═════ Data for processing ═════

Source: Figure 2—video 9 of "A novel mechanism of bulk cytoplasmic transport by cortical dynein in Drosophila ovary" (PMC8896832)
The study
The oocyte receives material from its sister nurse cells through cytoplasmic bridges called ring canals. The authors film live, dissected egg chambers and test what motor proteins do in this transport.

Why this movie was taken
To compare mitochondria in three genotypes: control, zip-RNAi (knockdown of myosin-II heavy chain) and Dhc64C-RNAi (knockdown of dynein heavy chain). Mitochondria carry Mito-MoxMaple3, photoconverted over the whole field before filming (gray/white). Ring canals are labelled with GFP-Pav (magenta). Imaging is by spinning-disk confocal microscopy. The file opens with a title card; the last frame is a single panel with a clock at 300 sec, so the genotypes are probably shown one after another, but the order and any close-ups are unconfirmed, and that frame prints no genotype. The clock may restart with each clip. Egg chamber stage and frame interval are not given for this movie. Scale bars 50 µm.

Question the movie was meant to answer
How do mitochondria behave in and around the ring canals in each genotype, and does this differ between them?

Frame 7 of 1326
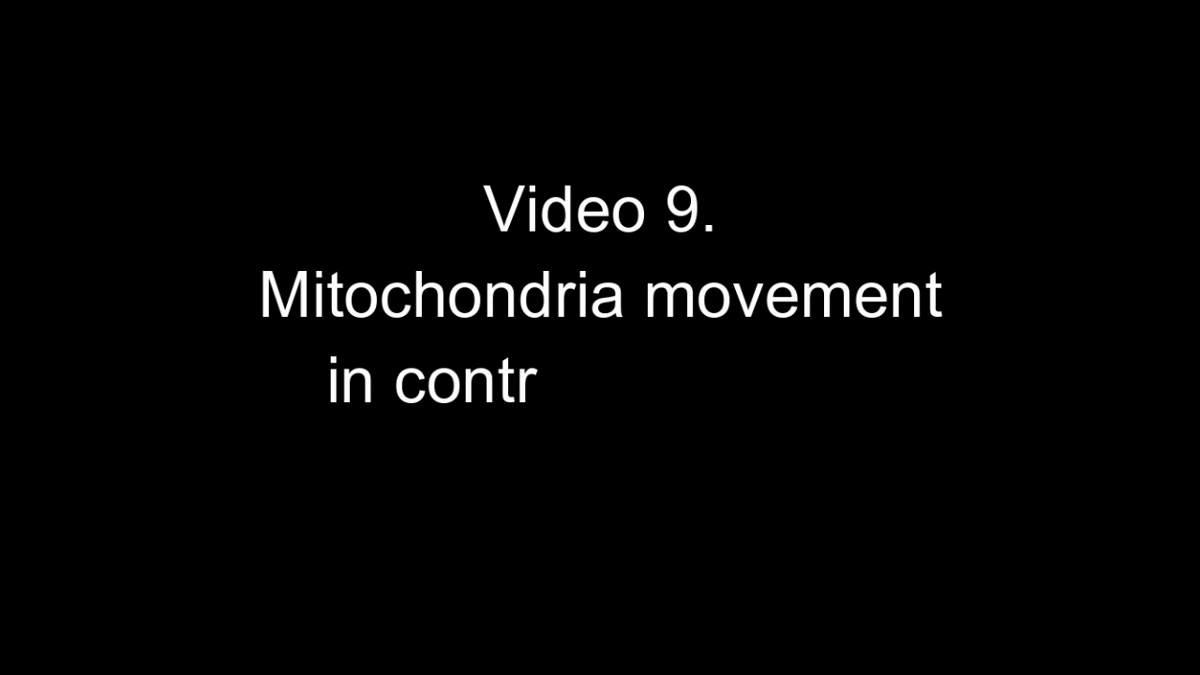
The Drosophila egg chamber is a germline cyst of sixteen sister cells, fifteen nurse cells and one oocyte, wrapped in somatic follicle cells. Incomplete divisions leave the sisters joined by ring canals, actin-lined bridges that carry Pavarotti, the kinesin-6 that GFP-Pav marks here. From other work, the polyploid nurse cells make RNA, protein and organelles, mitochondria included, and pass them to the oocyte, slowly at first and then in a rapid late "dumping" phase that greatly enlarges it.

Two motors could drive that flow. Myosin-II could contract the nurse cell cortex and squeeze cytoplasm through the canals, while dynein could haul cargo along microtubules, or, if anchored at the cortex, move the microtubules themselves and drag cytoplasm with them. Knocking down zip or Dhc64C removes one or the other. If pressure from myosin-II is essential, mitochondria should stall in zip-RNAi; if dynein is, they should stall in Dhc64C-RNAi. Mitochondria are useful tracers, though their motion alone may not separate direct hauling from bulk flow.

No cells are visible yet: the frame holds only a title card, still being written out, announcing mitochondrial movement and apparently starting to name the control. The state of the tissue, its stage and its transport are therefore still unknown.

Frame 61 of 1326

═════

What is required: Transcribe all of the entries word for word, but skip any pictures they contain.

Solution to the exercise:
Source: Figure 2—video 9 of "A novel mechanism of bulk cytoplasmic transport by cortical dynein in Drosophila ovary" (PMC8896832)
The study
The oocyte receives material from its sister nurse cells through cytoplasmic bridges called ring canals. The authors film live, dissected egg chambers and test what motor proteins do in this transport.

Why this movie was taken
To compare mitochondria in three genotypes: control, zip-RNAi (knockdown of myosin-II heavy chain) and Dhc64C-RNAi (knockdown of dynein heavy chain). Mitochondria carry Mito-MoxMaple3, photoconverted over the whole field before filming (gray/white). Ring canals are labelled with GFP-Pav (magenta). Imaging is by spinning-disk confocal microscopy. The file opens with a title card; the last frame is a single panel with a clock at 300 sec, so the genotypes are probably shown one after another, but the order and any close-ups are unconfirmed, and that frame prints no genotype. The clock may restart with each clip. Egg chamber stage and frame interval are not given for this movie. Scale bars 50 µm.

Question the movie was meant to answer
How do mitochondria behave in and around the ring canals in each genotype, and does this differ between them?

Frame 7 of 1326
The Drosophila egg chamber is a germline cyst of sixteen sister cells, fifteen nurse cells and one oocyte, wrapped in somatic follicle cells. Incomplete divisions leave the sisters joined by ring canals, actin-lined bridges that carry Pavarotti, the kinesin-6 that GFP-Pav marks here. From other work, the polyploid nurse cells make RNA, protein and organelles, mitochondria included, and pass them to the oocyte, slowly at first and then in a rapid late "dumping" phase that greatly enlarges it.

Two motors could drive that flow. Myosin-II could contract the nurse cell cortex and squeeze cytoplasm through the canals, while dynein could haul cargo along microtubules, or, if anchored at the cortex, move the microtubules themselves and drag cytoplasm with them. Knocking down zip or Dhc64C removes one or the other. If pressure from myosin-II is essential, mitochondria should stall in zip-RNAi; if dynein is, they should stall in Dhc64C-RNAi. Mitochondria are useful tracers, though their motion alone may not separate direct hauling from bulk flow.

No cells are visible yet: the frame holds only a title card, still being written out, announcing mitochondrial movement and apparently starting to name the control. The state of the tissue, its stage and its transport are therefore still unknown.

Frame 61 of 1326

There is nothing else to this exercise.